First their old band At the Drive-In imploded just as they were breaking through to the mainstream. Then, less than a month before the official release of this first full-length offering from their new band The Mars Volta, their keyboard player Ikey Owens died from an apparent drug overdose.

OK, so maybe time — or at least timing — isn’t on their side. Then again, with an album as exciting and ambitious as this, they may not need it. De-Loused In The Comatorium — supposedly a concept album-song cycle about the life (and perhaps death) of a childhood friend — is a stunning, frenzied hybrid of sounds, styles and sonic sensibilities. The blister and peel of ’90s emo, the intricacy and discipline of prog, the swagger and stomp of classic rock, the scrape and screech of noise-rock, the squelch and squiggle of electronica and even the echo and murk of dub all factor into these 10 tracks, which range in length from 89 seconds to 12-plus minutes and come bearing impregnagle titles like Cicatriz ESP and Take the Veil Cerpin Taxt.

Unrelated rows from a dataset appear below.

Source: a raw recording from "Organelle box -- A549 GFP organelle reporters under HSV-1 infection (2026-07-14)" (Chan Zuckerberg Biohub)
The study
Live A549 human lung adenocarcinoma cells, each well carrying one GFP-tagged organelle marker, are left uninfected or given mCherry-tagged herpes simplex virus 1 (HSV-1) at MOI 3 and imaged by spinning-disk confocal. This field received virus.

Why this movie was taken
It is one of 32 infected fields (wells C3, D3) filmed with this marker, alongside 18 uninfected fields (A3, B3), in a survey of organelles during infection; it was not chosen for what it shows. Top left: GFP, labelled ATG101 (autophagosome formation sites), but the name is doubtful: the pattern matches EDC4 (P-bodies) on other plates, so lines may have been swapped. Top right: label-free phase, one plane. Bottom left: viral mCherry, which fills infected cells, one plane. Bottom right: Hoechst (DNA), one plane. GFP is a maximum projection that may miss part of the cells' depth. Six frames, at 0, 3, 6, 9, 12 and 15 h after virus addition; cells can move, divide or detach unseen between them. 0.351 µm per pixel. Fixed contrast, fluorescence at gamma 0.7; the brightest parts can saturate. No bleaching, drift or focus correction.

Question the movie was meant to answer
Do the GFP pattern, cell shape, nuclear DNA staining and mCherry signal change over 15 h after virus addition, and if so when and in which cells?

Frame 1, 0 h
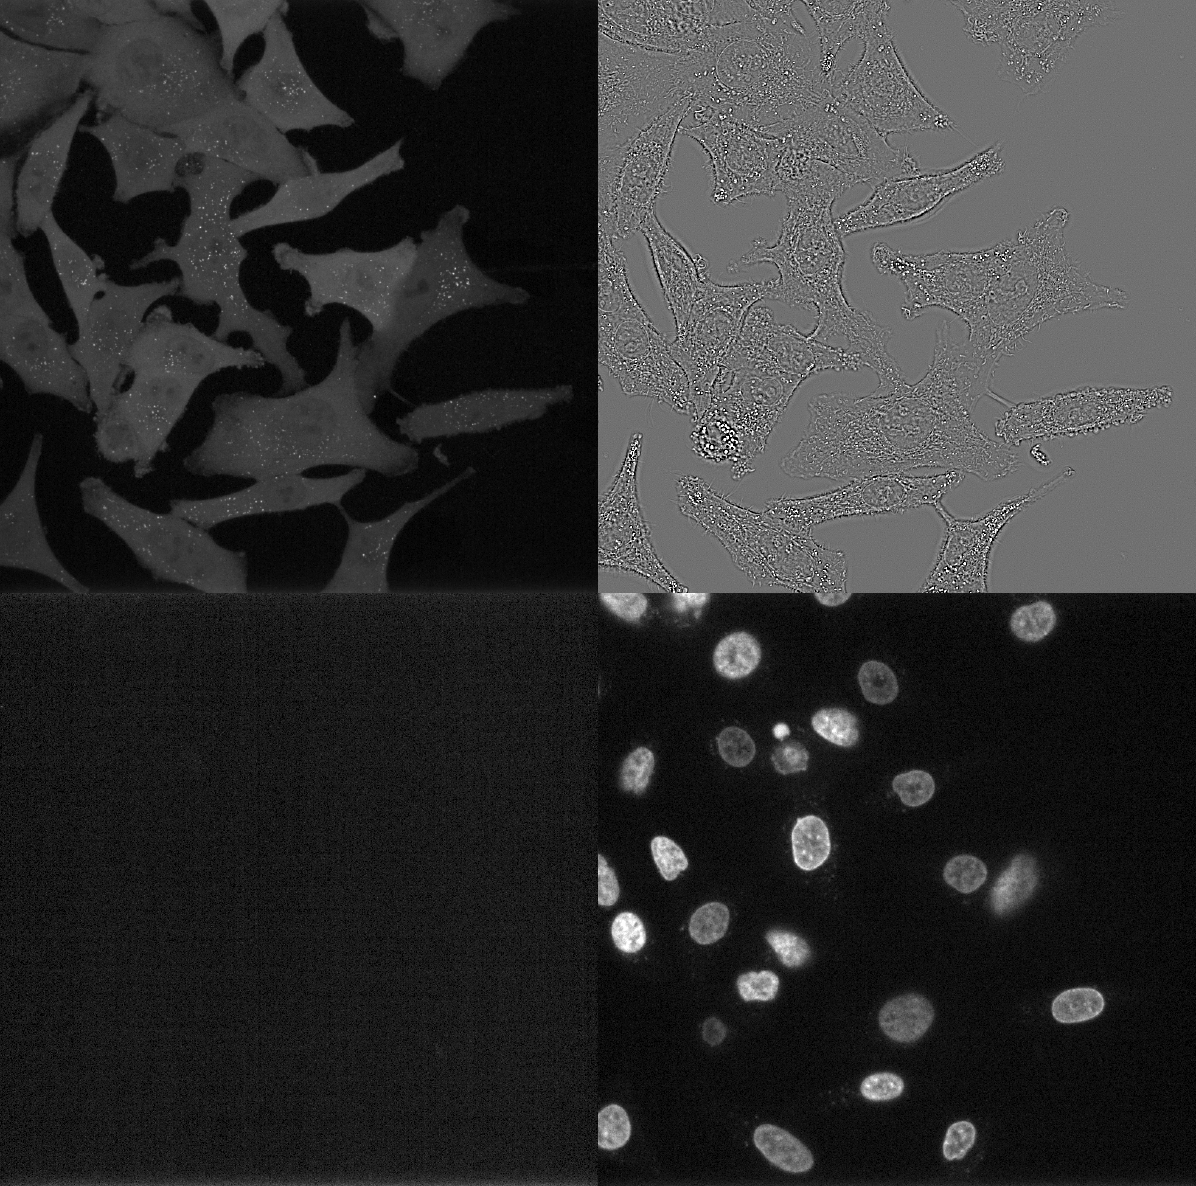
These are A549 lung carcinoma cells at the moment HSV-1 is added, and they still look like a healthy, uninfected culture. They lie flat and spread or spindle-shaped, gripping the substrate with tapered extensions, packed together on one side of the field and sparse on the other.

The GFP-tagged protein is split between a diffuse pool throughout each cell and tens of small, discrete cytoplasmic puncta, whose number varies between neighbours. If the tag is EDC4, the puncta are P-bodies, condensates of mRNA-decapping and translational repression factors; if it is ATG101, they are sites where the ULK1 complex starts autophagosomes. Many compact dots in apparently unstressed cells fit P-bodies somewhat better, but cannot settle the identity.

Most nuclei are smooth ovals with textured chromatin and dark nucleolar gaps. A small, intensely Hoechst-stained body beside an irregular nucleus is probably a dying cell or its debris, present too early to blame on the virus.

No cell shows mCherry above background, as expected before viral gene expression. In other work, HSV-1 replicates in the nucleus, displaces host chromatin, degrades host mRNA through its vhs protein and counters autophagy. The experiment asks whether the puncta, nuclei and cell shape change as mCherry appears.

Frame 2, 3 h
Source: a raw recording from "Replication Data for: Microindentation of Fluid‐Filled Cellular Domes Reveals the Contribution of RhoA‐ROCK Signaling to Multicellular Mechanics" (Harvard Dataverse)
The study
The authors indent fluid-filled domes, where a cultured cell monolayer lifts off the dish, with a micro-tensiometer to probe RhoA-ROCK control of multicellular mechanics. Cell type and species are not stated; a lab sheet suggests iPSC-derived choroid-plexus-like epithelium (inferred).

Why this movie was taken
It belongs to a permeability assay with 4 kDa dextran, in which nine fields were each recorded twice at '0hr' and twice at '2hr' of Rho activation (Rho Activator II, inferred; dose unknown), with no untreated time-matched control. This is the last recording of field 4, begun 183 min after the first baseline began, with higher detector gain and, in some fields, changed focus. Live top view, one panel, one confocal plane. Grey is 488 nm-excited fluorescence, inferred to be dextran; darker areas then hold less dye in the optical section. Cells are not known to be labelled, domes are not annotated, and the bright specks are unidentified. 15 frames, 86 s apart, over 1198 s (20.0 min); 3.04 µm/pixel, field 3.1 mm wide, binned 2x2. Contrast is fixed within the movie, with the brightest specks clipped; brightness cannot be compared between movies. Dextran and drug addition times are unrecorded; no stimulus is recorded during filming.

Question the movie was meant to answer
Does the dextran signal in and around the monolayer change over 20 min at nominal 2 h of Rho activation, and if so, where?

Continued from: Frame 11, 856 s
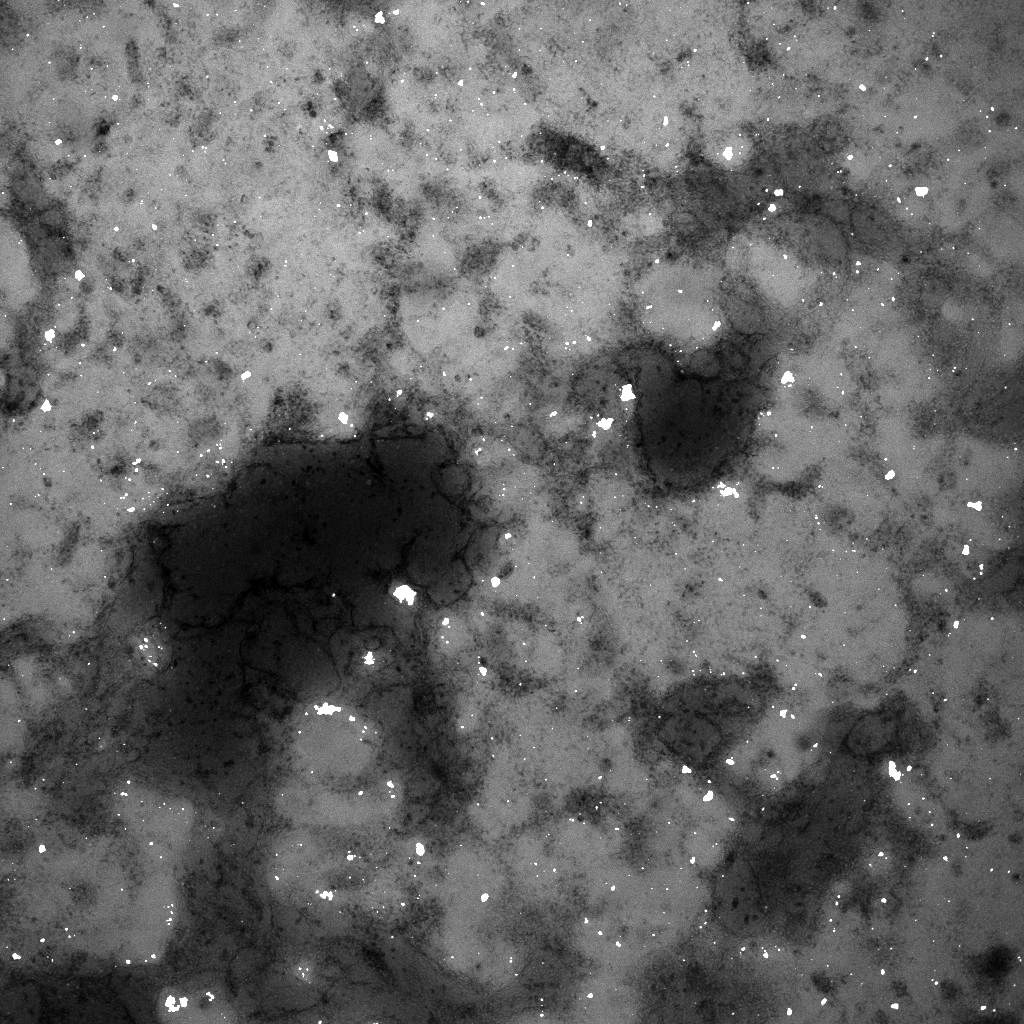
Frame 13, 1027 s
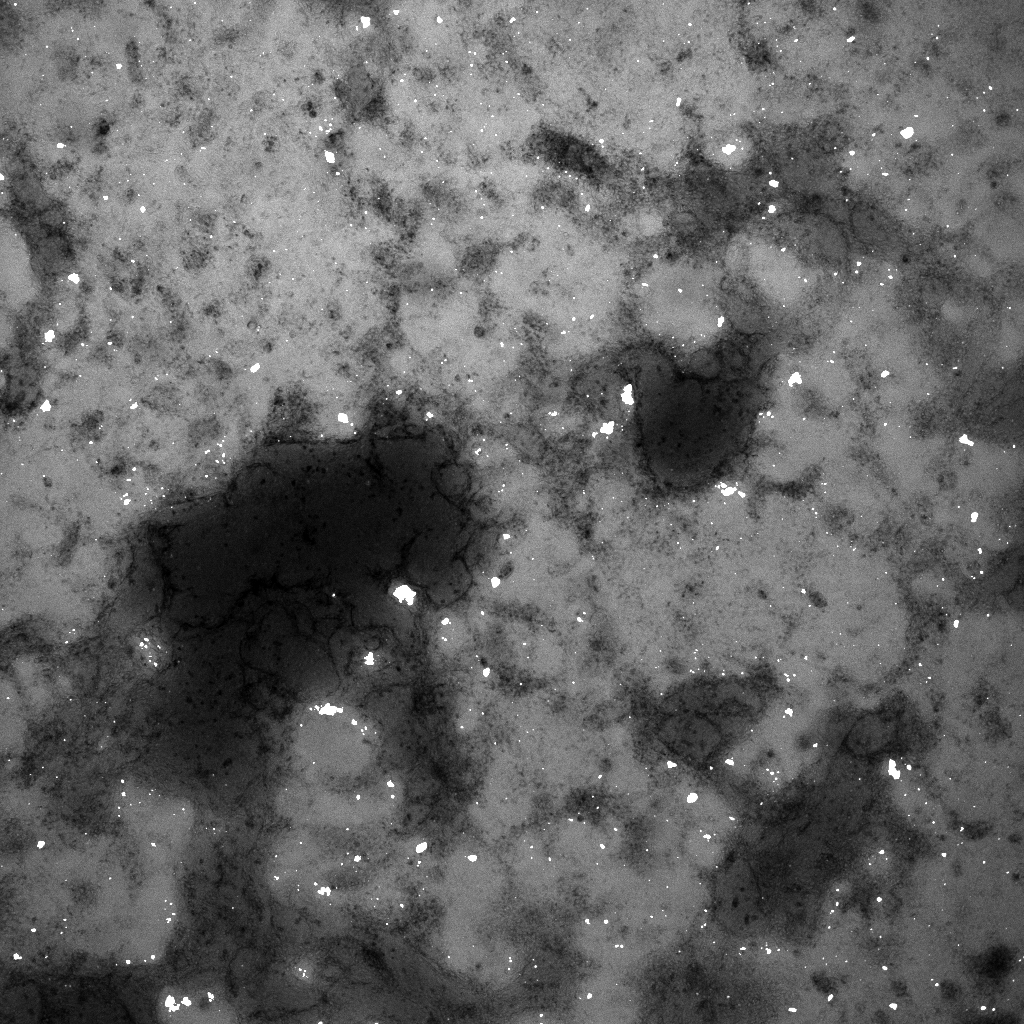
The sheet still keeps most dextran out of both dye-poor regions at about 17 min. Freely diffusing dye could by now have spread about 520 µm, roughly half the larger region's full 1 mm length, yet neither interior visibly brightens; they gain only about 0.2 points in 171 s, to 14.4% and 25.9% of the signal of the dye-rich fluid. The folds also stay put, so RhoA-driven contraction or dome collapse remains unseen. A slow junctional leak or dye-excluding tissue is still possible.

The overlying fluid drifts coherently again, then mostly slows. Three clumps beyond the smaller region move roughly the same way by 140 to 170 µm in the first 86 s; two then cover only about 70 µm, while the third still covers about 140 µm. One in a distant part of the field slows similarly, from about 100 to 40 µm. Broad slowing fits weakening bulk flow better than local trapping. A slower neighbour of the leading clumps probably rides nearer the cells, where drag is greater.

Clumps against the smaller region and in the pockets shift only about 25 µm or less, so they probably remain loosely caught.

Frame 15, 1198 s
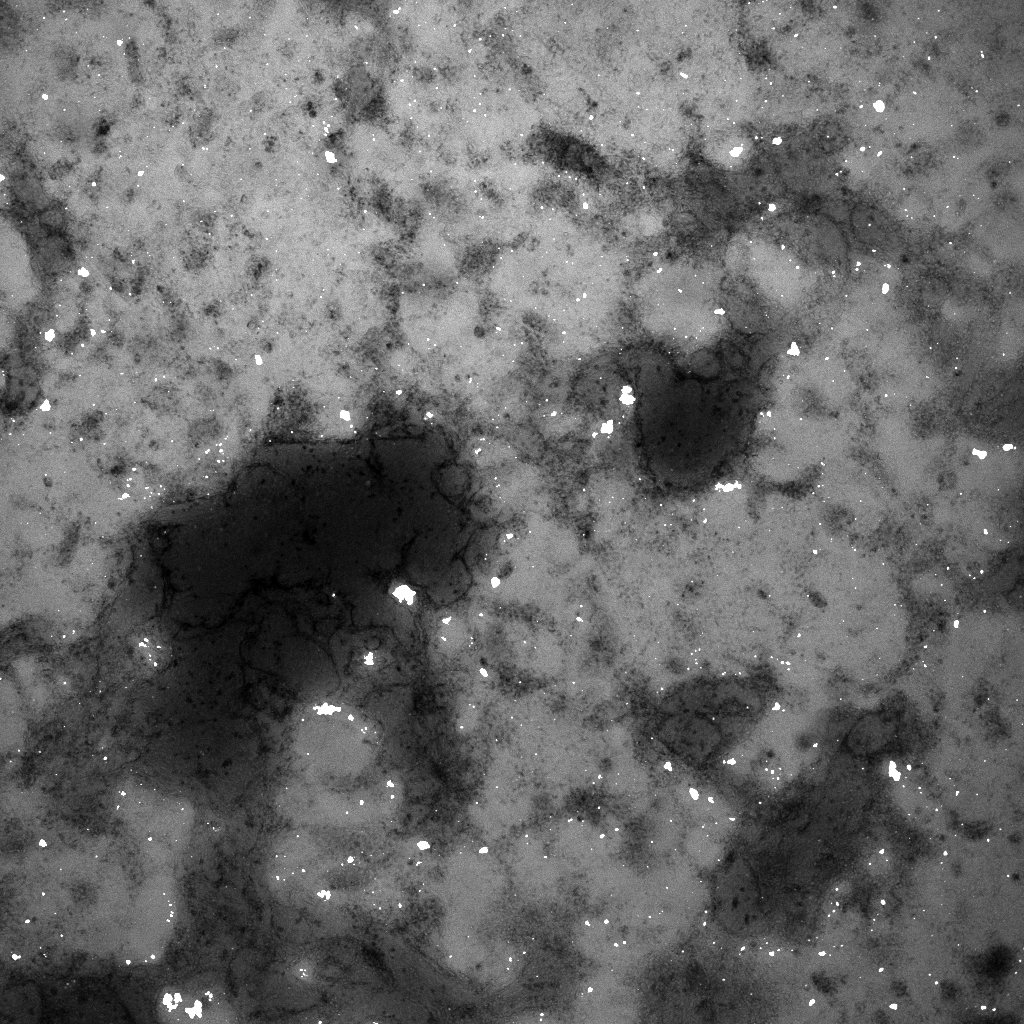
The sheet keeps its dye compartments apart to the end of the 20 min recording. Freely diffusing 4 kDa dextran could have spread about 560 µm by now, yet neither dye-poor region visibly fills and their margins and folds hold their positions. Beneath that stability the interiors have crept up, from about 13.2% to 14.7% and from 24.3% to 26.4% of the signal of the dye-rich fluid. In the larger region the rise is similar from margin to centre, and in the smaller one as well, with no advancing front. That would fit a slow leak spread over the sheet and mixed within, or more stray light reaching the section.

The overlying fluid keeps flowing, so the weakening I inferred at 1027 s was not lasting. Beyond the smaller region, one clump moves about 110 and then 150 µm per 86 s, and another speeds up from 40 to 100 µm, while a third covers about 145 µm and then only 30 µm. The clump on that region's flank shifts about 85 µm, so its attachment was loose. Near the field's edge, an arriving clump draws up beside one that moves only about 30 µm per 86 s.

Rho activation therefore produces no visible fast leak or dome collapse in this window. Without an untreated control, the film cannot assign the slow rise to the drug, or exclude an earlier change or tissue that simply excludes dye.

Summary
The cultured monolayer, probably choroid-plexus-like epithelium, separates fluid compartments by sealing its cells together. In other dome-forming epithelia, pumping drives fluid across the sheet and lifts it [PMC10690596]; RhoA-ROCK contraction can tense and loosen the junctions [PMC7278945]. Here, at nominal 2 h of Rho activation, 4 kDa dextran is unevenly distributed from the start: two regions, about 1 mm and 0.4 mm across, hold little dye and are bordered by dark branching lines, probably folds or cell bodies. By 257 s, free diffusion could have carried dye across the smaller region's radius, and by 428 s across the larger one's core half-width. Neither visibly fills by 1198 s, though both brighten slightly from about 5 min on, and the folds hold their positions, so no dome collapse or large contraction appears. Meanwhile loose clumps move through the surrounding fluid, notably about 380 µm in 86 s before 513 s, coherently at 599 s, then unevenly. Others stay at the regions' margins or in pockets, probably caught on cells, and some later break loose.

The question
The dextran signal keeps its pattern over these 20 min, with the same dye-poor regions, margins and dye-rich pockets, but it is not quite constant. Relative to the dye-rich fluid, the larger core rises from about 13.2% to 14.7% and the smaller region from 24.3% to 26.4%; other dark areas also rise, by about 0.7 to 3.8 percentage points. The rise shows no front moving in from the margins. This movie answers the question partly: it argues against open contact with the dye-rich fluid, but a slow leak, stray light or a small focus change could each explain the rise. Similar brightening, about 0.4 to 0.9 points per 10 min, occurs in a baseline recording of field 5 before Rho activation, against about 0.7 to 2.0 here. The same field 4 areas changed by −0.1 to 1.0 points per 10 min about 23 min earlier. The final recording is thus somewhat faster, but its gain, and in some fields focus, were changed. Without known dextran addition times or a time-matched control, neither the stability nor the rise can be attributed to Rho activation. If the dark regions are dye-excluding tissue, they say little about permeability.

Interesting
The smaller region sits beside round, dye-rich pockets, and the boundaries between them last from 0 to 1198 s; the main dark regions and folds also match those recorded about 23 min earlier. Neighbouring patches of sheet may differ in seal or height. I am sure of the pattern but not its cause; z-stacks with membrane and ZO-1 labels would distinguish domes from folded tissue.

Inside both regions the dye signal falls gradually from margin to centre, roughly twofold, and the larger one grades into intermediate grey on one side. This could reflect a sloping roof, with varying fluid depth in the section, out-of-focus light, or local dye entry. The stable pattern makes slope or out-of-focus light more likely, with low to moderate confidence. Vertical sections and bleaching dye beside each edge, then following recovery, would test this.

Clumps collect at the smaller region's margin and in pockets, some for many minutes: one lies near a pocket's edge until 513 s and then drifts off, one stops in another pocket from 685 s, and one stays beside the region from 770 s. Folds or adhesive cell debris may catch them. Loose holding is fairly likely, its cause uncertain. Viability and mucus stains, plus inert beads, could separate adhesion from slow flow.

If you can imagine Radiohead and The Music trying to impersonate Led Zeppelin while playing old Yes songs on Sonic Youth’s equipment, you might come close to the sound generated by the combination of Bixler’s shamanic yelp, Rodriguez-Lopez’s burbling axework, and the relentlessly complex intensity of this hour-long fever-dream. With a little luck, they’ll be around long enough for a sequel.